New research shows why dental coverage without access still sends adults to the ER
When dental pain becomes unbearable, many adults turn to hospital emergency departments for relief. Emergency rooms are not designed to provide dental care though and they rarely resolve the underlying problem. Emergency department visits for dental pain cost roughly $1,600 per visit in rural areas and more than $2,500 in urban and suburban communities.
A newly published study in the Journal of Public Health Dentistry, sponsored by Delta Dental and led by researchers at Texas A&M University College of Dentistry, examines why adults continue to rely on emergency departments for dental pain.

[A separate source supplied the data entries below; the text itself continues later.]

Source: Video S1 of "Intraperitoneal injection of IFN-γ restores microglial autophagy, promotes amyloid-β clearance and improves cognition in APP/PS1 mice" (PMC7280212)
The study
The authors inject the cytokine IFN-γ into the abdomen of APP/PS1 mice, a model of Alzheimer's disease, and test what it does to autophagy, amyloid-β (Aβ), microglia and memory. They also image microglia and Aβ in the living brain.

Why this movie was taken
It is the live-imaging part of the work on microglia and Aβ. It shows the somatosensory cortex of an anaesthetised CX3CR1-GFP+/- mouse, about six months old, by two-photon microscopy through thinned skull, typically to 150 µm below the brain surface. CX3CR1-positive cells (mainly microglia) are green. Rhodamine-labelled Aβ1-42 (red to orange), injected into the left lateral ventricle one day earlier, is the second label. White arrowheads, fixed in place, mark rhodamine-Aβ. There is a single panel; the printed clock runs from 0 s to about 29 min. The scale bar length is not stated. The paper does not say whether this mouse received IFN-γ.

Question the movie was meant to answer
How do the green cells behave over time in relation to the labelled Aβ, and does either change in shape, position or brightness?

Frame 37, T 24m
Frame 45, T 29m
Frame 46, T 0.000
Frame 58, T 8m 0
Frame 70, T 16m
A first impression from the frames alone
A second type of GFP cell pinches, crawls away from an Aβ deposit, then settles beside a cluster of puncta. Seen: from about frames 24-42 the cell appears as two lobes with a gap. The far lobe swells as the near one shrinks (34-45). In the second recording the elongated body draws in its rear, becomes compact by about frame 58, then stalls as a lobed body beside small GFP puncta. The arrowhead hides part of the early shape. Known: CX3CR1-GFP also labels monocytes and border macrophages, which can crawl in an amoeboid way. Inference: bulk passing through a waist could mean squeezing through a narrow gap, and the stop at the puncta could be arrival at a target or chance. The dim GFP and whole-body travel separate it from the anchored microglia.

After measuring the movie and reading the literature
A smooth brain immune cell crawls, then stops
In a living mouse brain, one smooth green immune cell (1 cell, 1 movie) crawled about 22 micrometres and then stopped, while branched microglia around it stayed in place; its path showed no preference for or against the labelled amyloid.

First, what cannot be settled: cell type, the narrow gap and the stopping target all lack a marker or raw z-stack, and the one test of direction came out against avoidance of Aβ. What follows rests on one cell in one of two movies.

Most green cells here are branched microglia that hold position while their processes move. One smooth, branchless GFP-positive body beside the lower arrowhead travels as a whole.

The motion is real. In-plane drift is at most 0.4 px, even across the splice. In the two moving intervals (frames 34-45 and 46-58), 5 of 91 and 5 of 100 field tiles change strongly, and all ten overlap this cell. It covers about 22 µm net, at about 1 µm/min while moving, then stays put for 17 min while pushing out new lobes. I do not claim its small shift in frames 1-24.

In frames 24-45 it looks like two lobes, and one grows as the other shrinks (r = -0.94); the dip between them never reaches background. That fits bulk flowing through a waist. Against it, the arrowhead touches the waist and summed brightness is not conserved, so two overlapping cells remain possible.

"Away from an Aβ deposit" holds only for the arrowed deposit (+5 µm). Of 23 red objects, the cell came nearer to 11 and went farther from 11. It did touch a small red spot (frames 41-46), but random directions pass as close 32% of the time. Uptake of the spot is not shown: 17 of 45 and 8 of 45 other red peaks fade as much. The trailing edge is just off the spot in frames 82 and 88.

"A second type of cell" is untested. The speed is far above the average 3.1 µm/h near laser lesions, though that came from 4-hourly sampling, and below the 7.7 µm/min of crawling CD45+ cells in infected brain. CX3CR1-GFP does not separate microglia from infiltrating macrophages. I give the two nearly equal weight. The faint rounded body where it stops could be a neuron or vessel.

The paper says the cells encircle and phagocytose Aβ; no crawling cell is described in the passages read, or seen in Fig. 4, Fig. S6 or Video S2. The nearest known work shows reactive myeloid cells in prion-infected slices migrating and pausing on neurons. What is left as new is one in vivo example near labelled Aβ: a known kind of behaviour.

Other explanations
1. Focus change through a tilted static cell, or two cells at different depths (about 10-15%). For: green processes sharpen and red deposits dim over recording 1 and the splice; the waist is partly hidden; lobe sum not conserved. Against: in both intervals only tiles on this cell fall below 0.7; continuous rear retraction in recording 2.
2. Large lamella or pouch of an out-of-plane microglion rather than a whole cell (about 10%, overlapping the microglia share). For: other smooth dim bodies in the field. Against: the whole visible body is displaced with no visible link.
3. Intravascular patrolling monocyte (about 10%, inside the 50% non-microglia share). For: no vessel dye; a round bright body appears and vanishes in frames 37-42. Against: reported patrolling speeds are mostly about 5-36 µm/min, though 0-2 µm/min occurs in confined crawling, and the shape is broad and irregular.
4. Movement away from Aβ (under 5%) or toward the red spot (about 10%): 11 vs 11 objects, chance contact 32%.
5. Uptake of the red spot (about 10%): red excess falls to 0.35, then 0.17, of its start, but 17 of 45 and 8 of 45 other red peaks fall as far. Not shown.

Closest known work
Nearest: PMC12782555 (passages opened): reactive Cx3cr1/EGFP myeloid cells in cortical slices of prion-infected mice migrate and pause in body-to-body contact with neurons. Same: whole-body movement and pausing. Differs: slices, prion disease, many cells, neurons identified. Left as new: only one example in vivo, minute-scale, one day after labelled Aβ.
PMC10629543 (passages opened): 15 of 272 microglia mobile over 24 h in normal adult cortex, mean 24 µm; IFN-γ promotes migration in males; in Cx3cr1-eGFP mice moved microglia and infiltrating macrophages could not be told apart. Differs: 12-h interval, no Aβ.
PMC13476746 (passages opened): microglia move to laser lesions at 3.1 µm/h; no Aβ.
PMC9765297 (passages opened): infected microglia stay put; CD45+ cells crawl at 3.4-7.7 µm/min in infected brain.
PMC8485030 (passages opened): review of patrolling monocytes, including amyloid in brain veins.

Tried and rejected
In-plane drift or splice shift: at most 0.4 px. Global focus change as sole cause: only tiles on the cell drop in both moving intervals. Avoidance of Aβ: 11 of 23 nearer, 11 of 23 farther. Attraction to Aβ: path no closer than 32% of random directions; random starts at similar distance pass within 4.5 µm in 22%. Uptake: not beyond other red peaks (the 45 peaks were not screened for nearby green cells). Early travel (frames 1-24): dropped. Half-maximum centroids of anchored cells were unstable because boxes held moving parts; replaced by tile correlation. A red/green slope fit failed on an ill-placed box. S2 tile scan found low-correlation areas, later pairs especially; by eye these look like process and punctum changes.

The findings point to a clear conclusion: coverage alone is not enough. Without comprehensive adult dental benefits and access to providers, people are left without meaningful care options.

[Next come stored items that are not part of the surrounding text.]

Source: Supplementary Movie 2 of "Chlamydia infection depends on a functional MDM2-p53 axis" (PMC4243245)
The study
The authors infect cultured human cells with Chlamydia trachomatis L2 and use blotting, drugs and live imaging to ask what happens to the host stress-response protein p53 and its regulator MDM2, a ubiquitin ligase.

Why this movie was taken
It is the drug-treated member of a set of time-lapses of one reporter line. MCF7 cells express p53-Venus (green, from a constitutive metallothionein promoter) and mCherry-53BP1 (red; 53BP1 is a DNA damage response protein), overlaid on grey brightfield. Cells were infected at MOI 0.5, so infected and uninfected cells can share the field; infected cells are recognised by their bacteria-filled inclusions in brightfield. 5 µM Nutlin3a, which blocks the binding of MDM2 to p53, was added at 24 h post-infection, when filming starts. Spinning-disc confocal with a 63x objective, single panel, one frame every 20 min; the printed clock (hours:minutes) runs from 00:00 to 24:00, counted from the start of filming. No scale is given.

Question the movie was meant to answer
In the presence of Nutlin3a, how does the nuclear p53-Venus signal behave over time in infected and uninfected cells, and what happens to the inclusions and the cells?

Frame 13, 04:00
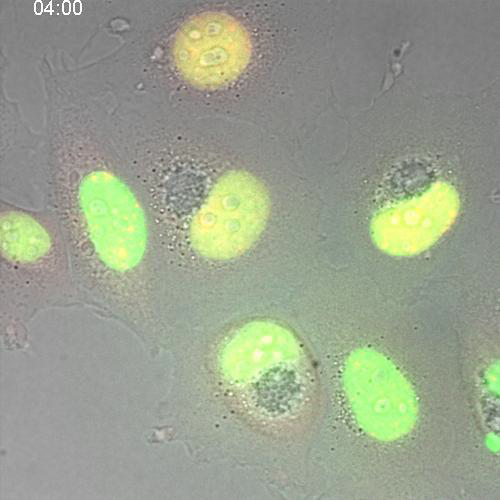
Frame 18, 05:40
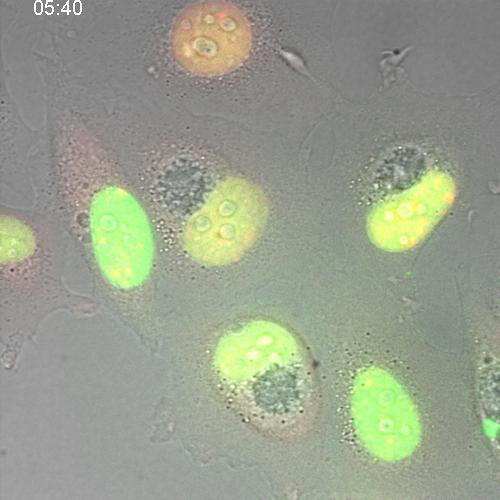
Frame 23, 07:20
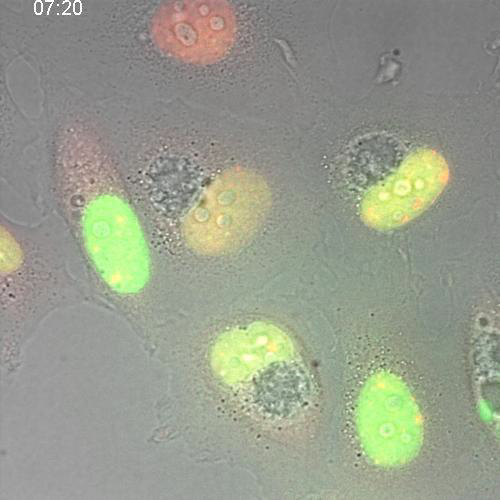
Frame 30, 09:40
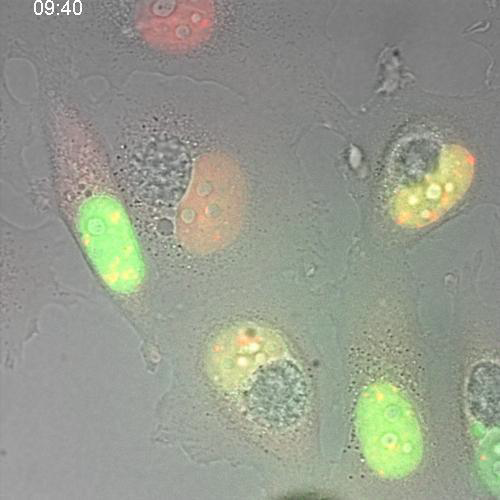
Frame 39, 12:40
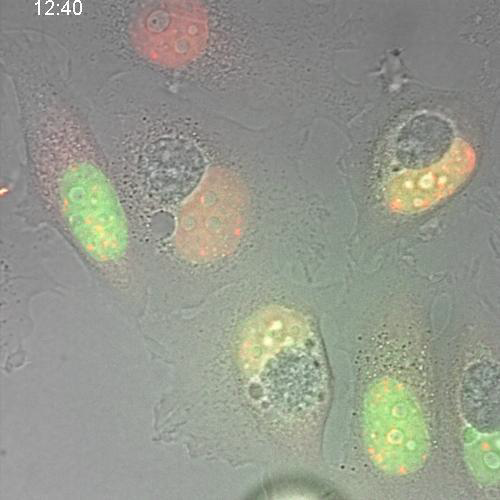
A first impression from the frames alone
P53 almost disappears and returns in the continued presence of Nutlin3a without visible infection. Seen: p53-Venus peaks by about 02:40, is nearly absent for hours, and recovers to a large part of its first peak by about 18:00, an interval of roughly 15 h between peaks. Known: p53 induces MDM2, and blocking the interaction should favour sustained p53. Inference: slow MDM2 feedback against a fixed or fading drug dose, or a synthesis pause from the reporter promoter. A return without fresh drug argues against simple drug exhaustion as the whole cause.

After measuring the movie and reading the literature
P53 pulses twice in one Nutlin-treated cell
In one cell without a visible bacterial inclusion, the tumour suppressor p53 rose, almost vanished and rose again although a drug meant to protect it from destruction had been added; two such pulses in a day are also common without the drug, and pulsing at low doses of this drug has already been published.

The cause cannot be tested here: no MDM2, drug level or mRNA was imaged, and only one Nutlin movie exists. What can be checked is the swing, and it is real. In the uppermost nucleus p53-Venus climbs from 16 to 87 by 02:20, stays below a tenth of that from 08:00 to 13:20, and returns to 57, or 66%, at 18:00. It is not a focus effect: brightfield stays sharp and green rises while red falls. The nucleus is cut by the image edge and partly out of plane late on, so the second height is approximate.

It is 1 of 3 inclusion-free nuclei. The other two hold a plateau to about 10 h and stay at about half until 19 h. Among three infected nuclei, one falls from 82 to 14 and recovers to 67 at 23:40. Infection is therefore neither needed for such a swing nor a bar to it.

Cells of this line pulse without drug. In Movie 1 the inclusion-free central cell peaks three times, first at the same 02:20; the paper plots it in Fig. 1c, and Fig. 1d shows that one or two pulses a day is the commonest drug-free class. An early rise is thus not proof of drug action. I first thought the fall slower in drug (half-time 1.05 against 0.53 h), but the drug-free cell's later falls also halve in about 1 h. Only the 15.7 h gap, against about 8 and 6 h, is longer: one cell against one, in a system whose basal pulses have no fixed period.

The fall below the starting level suggests, by inference, that MDM2 is destroying p53 again. Neighbours still at plateau argue against drug loss as the sole cause of the early fall. But the reader's argument that a return without fresh drug weakens exhaustion does not hold, since these cells pulse spontaneously without drug. A promoter pause has no evidence.

A 53BP1 spot brightens an hour before the steep second rise. It may mark triggering damage, but earlier foci in this cell, and foci in the infected cell, had no prompt pulse.

The paper says that uninfected cells here had a sustained signal. This cell is an exception, though Fig. 2c pools it as 1-2 pulses. PMC9004066 already reports pulsing at low Nutlin-3a dose in MCF7. The finding is real but of a known kind. Many uninfected cells, with drug refreshed at the trough and an MDM2 reporter, would decide the cause.

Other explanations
Probabilities overlap where noted.
1. Drug loss with time as the main cause: about 0.2 (part of the best reading, not separable from incomplete block). For: all six nuclei decline after an early high, at 50% times of 5.5, 7.1, 9.6, 11.4, 14.9 and 17.3 h. Against as sole cause of the top cell's fall: two inclusion-free neighbours stay at about 81-94 until about 10 h. It cannot be excluded for the second pulse, because drug-free cells pulse anyway.
2. The first rise owes something to handling, medium or light rather than Nutlin: about 0.3, not exclusive. For: the drug-free cell also rises from 24 to 96 by 02:20, and a drug-free infected cell jumps from 14 to about 29 and falls.
3. Drug-lengthened feedback cycle, the first reader's idea: about 0.3, tested only by one interval; the fall rate does not support it.
4. Reporter promoter pause: below 0.1. No stable control from that promoter. By inference, stopped synthesis with fully blocked degradation would not give a 1 h half-time.
5. Photodamage as the source of the 53BP1 spot and second pulse: about 0.15. The authors mention photodamage in infected Nutlin cells. Untested.
6. Unseen infection: about 0.1. No inclusion in frames 1-16, but part of the cell is later out of frame.
7. Refocusing, gain or wrong nucleus: below 0.03.

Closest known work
Nearest: PMC9004066 (opened, passages): p53-Venus single-cell imaging; low-dose Nutlin-3a triggers periodic pulsing in all five lines including MCF7. Same: drug, reporter, cell line, pulses in drug. Differs: no Chlamydia, no 53BP1; I did not see its exact low dose or intervals. Left as new: only a single 15.7 h interval with a 53BP1 spot, n = 1.
PMC4243245 (source, opened): Fig. 2c counts these cells as 1-2 pulses.
PMC5394551 (opened): MCF7 p53-Venus; basal isolated pulses without detectable period, about 5 h when strongly damaged. No Nutlin in the passages returned. It makes a long gap unremarkable.
PMC4263360 (opened): model; p53 under Nutlin oscillates and settles above baseline, or returns to pre-dose level after single doses.
PMC2913930 (opened): model; weaker MDM2 binding alone gives a modest p53 rise.
PMC6761572 (opened): pulses imposed by timed addition and removal of Nutlin-3.
PMC11965341 (opened): no match for Nutlin.

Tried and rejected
Refocusing, gain change, repeated frames and nucleus swap: rejected. My own claim of a slowed fall: withdrawn, because the drug-free cell's second and third falls are as slow. A first tracker gave no output; a global threshold lost nuclei joined by green haze, so a local Otsu mask with outlines checked by eye was used for the main movie, while Movie 1 numbers come from the global mask. Late values of the left nucleus (after about 20 h) are unusable. Registration on debris was unstable and not used. Drug loss alone: rejected for the early fall, open for the second pulse. Eight literature searches found no report of a 15-16 h interval; that absence is weak evidence.

Emergency rooms are filling a dental care gap
The study analyzed emergency department visits for non‑traumatic dental conditions, such as tooth decay, infections, and abscesses, conditions that can typically be prevented or treated in a dental office. For many adults, especially those living in rural communities, the emergency department becomes the only option when dental care is unavailable. For individuals who have always had access to preventive dental care, this reality can be difficult to imagine, yet it reflects persistent gaps in coverage, provider availability, and access to routine services.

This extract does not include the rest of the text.